Amounts outstanding under the 2021 Credit Agreement bear interest at a
variable rate of the London Interbank Offer Rate (LIBOR), plus up to 2.50% per annum based upon the Companys leverage ratio, as defined in the 2021 Credit Agreement. The applicable interest rate for amounts outstanding under the
Term B Loan are subject to a 0.50% per annum floor. A quarterly commitment fee of up to 0.50% is payable on the unused portion of the 2021 Revolving Credit Facility.
During the three months ended September 30, 2021, the weighted-average interest rate on the outstanding borrowings under the Term B Loan
was 3.0%. The Company did not make any interest payments during the three months ended September 30, 2021.
The Company issued a
standby letter of credit for $0.7 million during the three months ended September 30, 2021 which reduces the amount available to be borrowed under the 2021 Revolving Credit Facility and at September 30, 2021, $249.3 million was
available to be borrowed.
Borrowings under the 2021 Lien Credit Agreement are guaranteed by Cypress Holdings Intermediate Holdings
II, Inc., and certain of its US subsidiaries by a perfected first priority lien on the stock of CCC Intelligent Solutions Inc., and substantially all of its assets, subject to various limitations and exceptions.
The 2021 Credit Agreement contains representations and warranties, and affirmative and negative covenants, that among other things, restrict,
subject to certain exceptions, our ability to: incur additional indebtedness, incur liens, engage in mergers, consolidations, liquidations or dissolutions; pay dividends and distributions on, or redeem, repurchase or retire our capital stock; and
make certain investments, acquisitions, loans, or advances.

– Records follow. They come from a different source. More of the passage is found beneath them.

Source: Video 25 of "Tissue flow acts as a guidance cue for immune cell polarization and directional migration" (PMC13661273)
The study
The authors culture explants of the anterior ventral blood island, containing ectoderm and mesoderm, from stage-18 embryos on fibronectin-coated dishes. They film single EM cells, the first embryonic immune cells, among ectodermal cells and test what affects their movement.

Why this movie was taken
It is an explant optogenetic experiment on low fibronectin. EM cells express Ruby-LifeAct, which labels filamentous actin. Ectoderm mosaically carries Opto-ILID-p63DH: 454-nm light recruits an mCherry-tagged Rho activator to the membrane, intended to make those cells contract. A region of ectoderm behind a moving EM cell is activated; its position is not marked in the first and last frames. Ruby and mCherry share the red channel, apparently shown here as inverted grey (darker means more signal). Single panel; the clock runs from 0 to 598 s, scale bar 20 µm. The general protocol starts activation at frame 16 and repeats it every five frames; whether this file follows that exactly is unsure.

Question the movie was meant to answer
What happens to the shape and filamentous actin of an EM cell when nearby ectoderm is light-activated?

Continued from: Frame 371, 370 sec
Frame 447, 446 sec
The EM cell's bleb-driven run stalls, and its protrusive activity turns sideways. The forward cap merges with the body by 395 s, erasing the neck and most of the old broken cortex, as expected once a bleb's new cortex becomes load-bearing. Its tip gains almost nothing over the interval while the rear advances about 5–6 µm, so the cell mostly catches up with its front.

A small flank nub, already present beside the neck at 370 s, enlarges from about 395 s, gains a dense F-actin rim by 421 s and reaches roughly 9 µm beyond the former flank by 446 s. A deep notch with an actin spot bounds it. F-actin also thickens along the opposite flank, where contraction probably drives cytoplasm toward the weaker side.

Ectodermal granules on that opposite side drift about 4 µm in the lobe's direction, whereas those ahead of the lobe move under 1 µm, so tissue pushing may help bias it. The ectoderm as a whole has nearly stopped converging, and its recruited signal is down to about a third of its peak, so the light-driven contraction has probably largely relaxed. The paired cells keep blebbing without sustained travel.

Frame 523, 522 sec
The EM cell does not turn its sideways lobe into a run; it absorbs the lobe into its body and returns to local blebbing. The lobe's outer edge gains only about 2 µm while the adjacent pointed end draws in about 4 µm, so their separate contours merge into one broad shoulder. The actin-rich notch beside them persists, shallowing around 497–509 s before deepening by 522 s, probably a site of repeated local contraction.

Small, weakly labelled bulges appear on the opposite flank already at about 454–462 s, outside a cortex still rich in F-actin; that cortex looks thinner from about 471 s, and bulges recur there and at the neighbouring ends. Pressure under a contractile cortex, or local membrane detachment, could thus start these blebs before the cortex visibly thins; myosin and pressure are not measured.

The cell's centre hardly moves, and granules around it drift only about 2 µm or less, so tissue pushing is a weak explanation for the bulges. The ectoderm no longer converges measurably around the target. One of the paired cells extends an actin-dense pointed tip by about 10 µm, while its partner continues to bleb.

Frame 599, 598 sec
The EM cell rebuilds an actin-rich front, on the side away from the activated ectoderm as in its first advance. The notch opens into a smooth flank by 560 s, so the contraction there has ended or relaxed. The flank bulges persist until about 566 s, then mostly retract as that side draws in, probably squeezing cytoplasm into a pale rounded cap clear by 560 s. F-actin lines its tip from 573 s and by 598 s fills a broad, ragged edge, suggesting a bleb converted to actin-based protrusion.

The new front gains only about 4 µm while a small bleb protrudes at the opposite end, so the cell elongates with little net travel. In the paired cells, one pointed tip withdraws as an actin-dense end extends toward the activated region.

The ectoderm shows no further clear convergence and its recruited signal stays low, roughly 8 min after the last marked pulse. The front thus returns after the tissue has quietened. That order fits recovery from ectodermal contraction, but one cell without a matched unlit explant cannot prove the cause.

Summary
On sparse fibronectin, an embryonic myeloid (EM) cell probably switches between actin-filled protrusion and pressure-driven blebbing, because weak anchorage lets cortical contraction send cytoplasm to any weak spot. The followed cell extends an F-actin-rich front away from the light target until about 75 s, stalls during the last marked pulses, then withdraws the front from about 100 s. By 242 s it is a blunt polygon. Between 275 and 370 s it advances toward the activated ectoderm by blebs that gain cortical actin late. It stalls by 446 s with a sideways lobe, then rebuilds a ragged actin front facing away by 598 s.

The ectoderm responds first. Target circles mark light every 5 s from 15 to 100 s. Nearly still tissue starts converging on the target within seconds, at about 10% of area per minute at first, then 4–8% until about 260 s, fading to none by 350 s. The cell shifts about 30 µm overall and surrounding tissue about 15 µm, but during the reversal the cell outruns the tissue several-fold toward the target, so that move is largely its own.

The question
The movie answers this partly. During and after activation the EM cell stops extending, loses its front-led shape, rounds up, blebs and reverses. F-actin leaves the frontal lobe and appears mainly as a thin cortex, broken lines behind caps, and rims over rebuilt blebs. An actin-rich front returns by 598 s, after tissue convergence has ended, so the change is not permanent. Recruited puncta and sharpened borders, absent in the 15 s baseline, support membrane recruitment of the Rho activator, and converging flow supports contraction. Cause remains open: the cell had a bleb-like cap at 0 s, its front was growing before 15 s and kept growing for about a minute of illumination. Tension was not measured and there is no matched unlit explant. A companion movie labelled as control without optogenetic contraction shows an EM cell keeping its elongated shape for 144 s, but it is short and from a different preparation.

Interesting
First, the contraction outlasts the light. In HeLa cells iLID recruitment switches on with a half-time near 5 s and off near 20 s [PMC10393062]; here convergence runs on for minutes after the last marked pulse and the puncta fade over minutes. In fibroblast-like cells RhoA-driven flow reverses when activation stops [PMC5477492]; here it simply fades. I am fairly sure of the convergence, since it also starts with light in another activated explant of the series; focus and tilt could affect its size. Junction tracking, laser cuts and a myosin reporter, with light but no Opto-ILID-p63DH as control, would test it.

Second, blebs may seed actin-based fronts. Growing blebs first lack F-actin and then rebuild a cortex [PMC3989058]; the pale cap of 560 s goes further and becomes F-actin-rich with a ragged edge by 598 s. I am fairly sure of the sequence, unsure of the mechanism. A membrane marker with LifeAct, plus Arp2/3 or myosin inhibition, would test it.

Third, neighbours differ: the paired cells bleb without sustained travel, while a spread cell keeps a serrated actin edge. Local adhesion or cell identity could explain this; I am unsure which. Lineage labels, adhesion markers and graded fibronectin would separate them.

In addition, beginning with the fiscal quarter ending March 31, 2022, the
terms of the 2021 Credit Agreement include a financial covenant which requires that, at the end of each fiscal quarter, if the aggregate amount of borrowings under the 2021 Revolving Credit Facility over the prior four fiscal quarters exceeds 35% of
the aggregate commitments, the Companys leverage ratio cannot exceed 6.25 to 1.00. As of September 30, 2021, the Company was not subject to the financial covenant.
First Lien Credit Agreement In April 2017, the Company entered into the First Lien Credit Agreement.
In February 2020, the Company refinanced its long-term debt (2020 Refinancing) and entered into the First Amendment to the First
Lien Credit Agreement (First Lien Amendment). The First Lien Amendment provided an incremental term loan, amended the amount of commitments and the maturity dates of the First Lien Credit Agreements revolving credit facilities. The
proceeds of the incremental term loan were used to repay all outstanding borrowings under the Second Lien Credit Agreement (Second Lien Credit Agreement).
The repayment of outstanding borrowings under the Second Lien Credit Agreement was determined to be a debt extinguishment and the Company
recognized an $8.6 million loss on early extinguishment of debt in the condensed consolidated statements of operations and comprehensive (loss) income during the nine months ended September 30, 2020.